#### WHAT NEEDS TO BE DONE:
Return each line below holding the string "Source".

BEGIN AVAILABLE RECORDS

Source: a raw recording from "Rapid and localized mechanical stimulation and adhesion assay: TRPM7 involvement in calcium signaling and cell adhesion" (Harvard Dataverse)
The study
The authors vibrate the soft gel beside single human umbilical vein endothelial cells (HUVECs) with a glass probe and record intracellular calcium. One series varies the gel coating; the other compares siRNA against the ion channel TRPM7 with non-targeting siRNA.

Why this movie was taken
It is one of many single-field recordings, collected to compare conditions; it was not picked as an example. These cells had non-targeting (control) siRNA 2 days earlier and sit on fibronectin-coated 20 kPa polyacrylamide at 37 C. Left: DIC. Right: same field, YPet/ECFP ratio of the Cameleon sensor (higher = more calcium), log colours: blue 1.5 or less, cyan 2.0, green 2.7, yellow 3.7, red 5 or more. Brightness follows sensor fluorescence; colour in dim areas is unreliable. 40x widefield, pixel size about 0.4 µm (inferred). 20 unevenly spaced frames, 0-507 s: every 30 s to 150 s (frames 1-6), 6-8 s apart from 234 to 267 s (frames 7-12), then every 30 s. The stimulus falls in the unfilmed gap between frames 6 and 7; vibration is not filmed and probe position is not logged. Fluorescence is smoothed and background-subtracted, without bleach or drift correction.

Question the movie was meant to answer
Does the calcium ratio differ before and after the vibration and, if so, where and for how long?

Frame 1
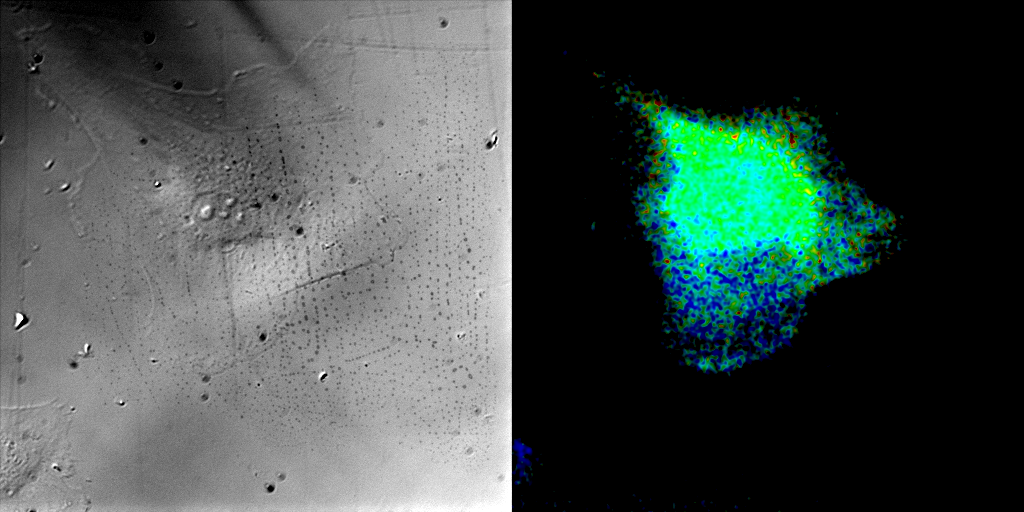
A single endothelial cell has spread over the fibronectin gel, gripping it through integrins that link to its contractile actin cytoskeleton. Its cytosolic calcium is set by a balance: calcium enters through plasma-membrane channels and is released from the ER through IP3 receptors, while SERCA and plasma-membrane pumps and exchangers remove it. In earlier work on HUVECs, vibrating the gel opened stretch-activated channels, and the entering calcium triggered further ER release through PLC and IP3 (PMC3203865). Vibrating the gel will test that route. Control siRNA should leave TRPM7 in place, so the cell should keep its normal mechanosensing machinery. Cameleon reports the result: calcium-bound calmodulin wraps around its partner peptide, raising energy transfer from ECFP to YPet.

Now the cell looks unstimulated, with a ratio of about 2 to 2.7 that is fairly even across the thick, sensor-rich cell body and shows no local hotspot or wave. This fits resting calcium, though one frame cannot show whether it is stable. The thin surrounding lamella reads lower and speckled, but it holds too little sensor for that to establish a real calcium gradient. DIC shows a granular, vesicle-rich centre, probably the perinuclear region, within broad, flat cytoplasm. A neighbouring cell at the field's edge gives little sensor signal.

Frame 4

END AVAILABLE RECORDS
BEGIN AVAILABLE RECORDS

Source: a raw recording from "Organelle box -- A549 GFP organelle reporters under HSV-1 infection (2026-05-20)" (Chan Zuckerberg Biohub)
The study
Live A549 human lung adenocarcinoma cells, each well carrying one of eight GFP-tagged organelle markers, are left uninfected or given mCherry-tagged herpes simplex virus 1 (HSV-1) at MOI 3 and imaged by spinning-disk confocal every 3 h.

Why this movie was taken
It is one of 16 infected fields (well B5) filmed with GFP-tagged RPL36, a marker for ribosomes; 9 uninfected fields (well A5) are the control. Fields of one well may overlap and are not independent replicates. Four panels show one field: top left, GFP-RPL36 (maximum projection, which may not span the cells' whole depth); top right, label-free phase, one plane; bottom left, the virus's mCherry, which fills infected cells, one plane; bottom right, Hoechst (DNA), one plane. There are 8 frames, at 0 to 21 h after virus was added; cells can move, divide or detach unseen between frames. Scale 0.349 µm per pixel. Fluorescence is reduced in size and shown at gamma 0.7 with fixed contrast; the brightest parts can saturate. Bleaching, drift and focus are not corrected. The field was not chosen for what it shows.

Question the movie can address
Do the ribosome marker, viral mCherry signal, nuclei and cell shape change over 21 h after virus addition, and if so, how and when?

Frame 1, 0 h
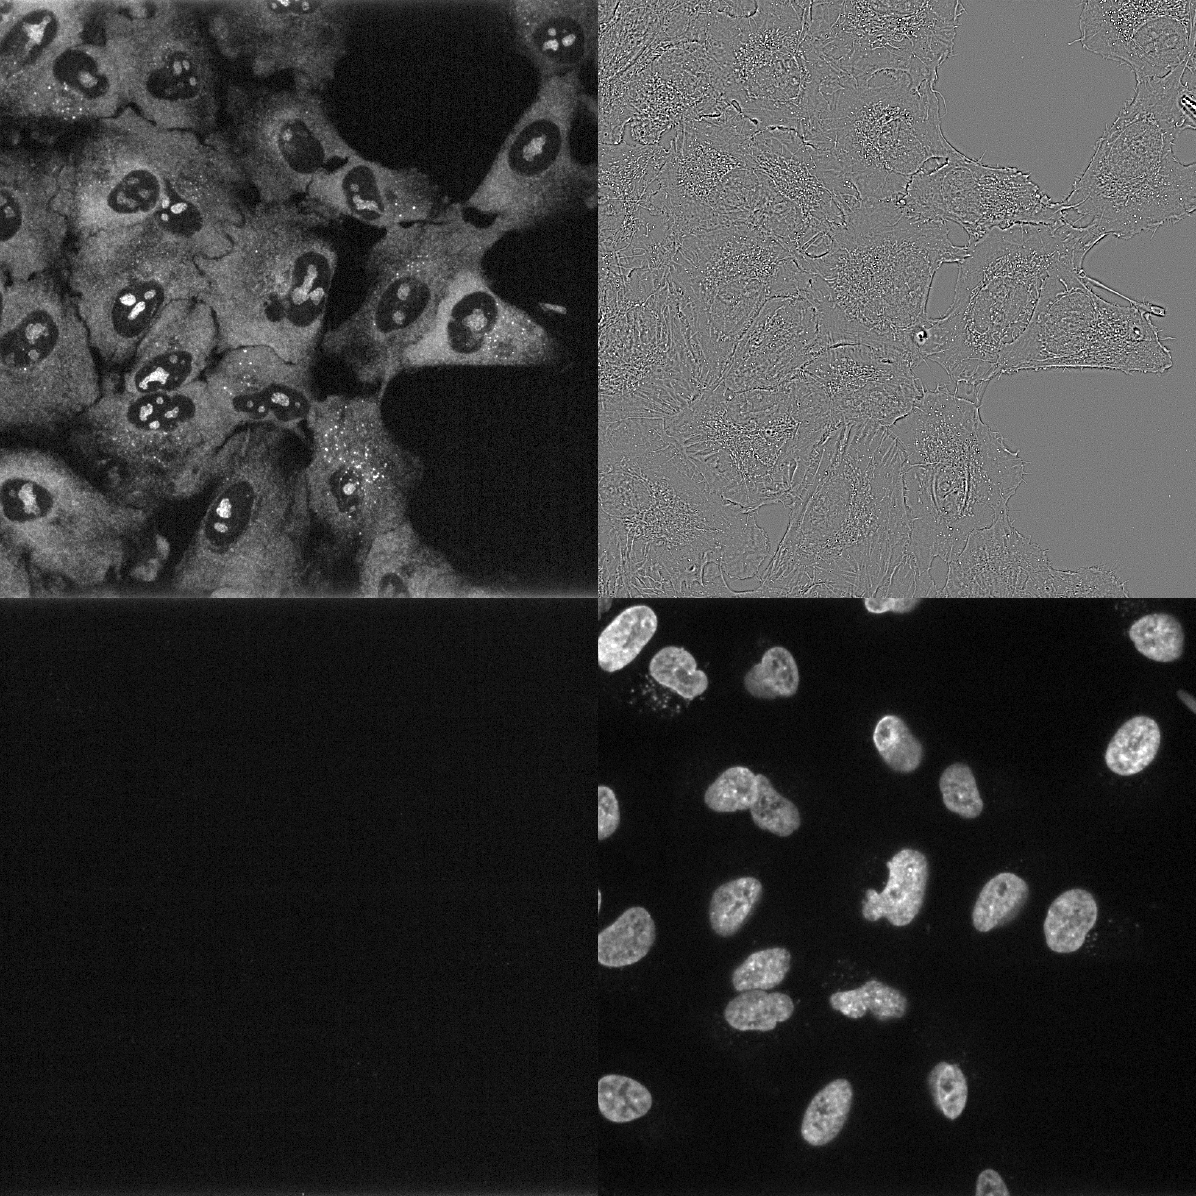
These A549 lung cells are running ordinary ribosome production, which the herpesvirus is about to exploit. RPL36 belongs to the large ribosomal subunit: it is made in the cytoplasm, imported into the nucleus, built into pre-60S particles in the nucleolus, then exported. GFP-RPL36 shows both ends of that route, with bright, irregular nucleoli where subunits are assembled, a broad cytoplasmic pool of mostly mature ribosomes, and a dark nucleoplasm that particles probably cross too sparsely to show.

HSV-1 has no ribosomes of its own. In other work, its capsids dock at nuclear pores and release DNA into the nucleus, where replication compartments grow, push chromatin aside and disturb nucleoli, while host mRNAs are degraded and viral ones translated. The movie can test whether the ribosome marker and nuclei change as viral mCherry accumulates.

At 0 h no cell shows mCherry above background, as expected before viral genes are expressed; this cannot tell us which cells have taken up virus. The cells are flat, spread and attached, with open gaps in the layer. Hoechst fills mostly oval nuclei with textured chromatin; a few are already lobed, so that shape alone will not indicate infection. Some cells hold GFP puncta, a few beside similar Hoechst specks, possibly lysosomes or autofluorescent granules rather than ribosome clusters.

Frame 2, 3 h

END AVAILABLE RECORDS

#### THE COMPLETED TASK:
Source: a raw recording from "Rapid and localized mechanical stimulation and adhesion assay: TRPM7 involvement in calcium signaling and cell adhesion" (Harvard Dataverse)
Source: a raw recording from "Organelle box -- A549 GFP organelle reporters under HSV-1 infection (2026-05-20)" (Chan Zuckerberg Biohub)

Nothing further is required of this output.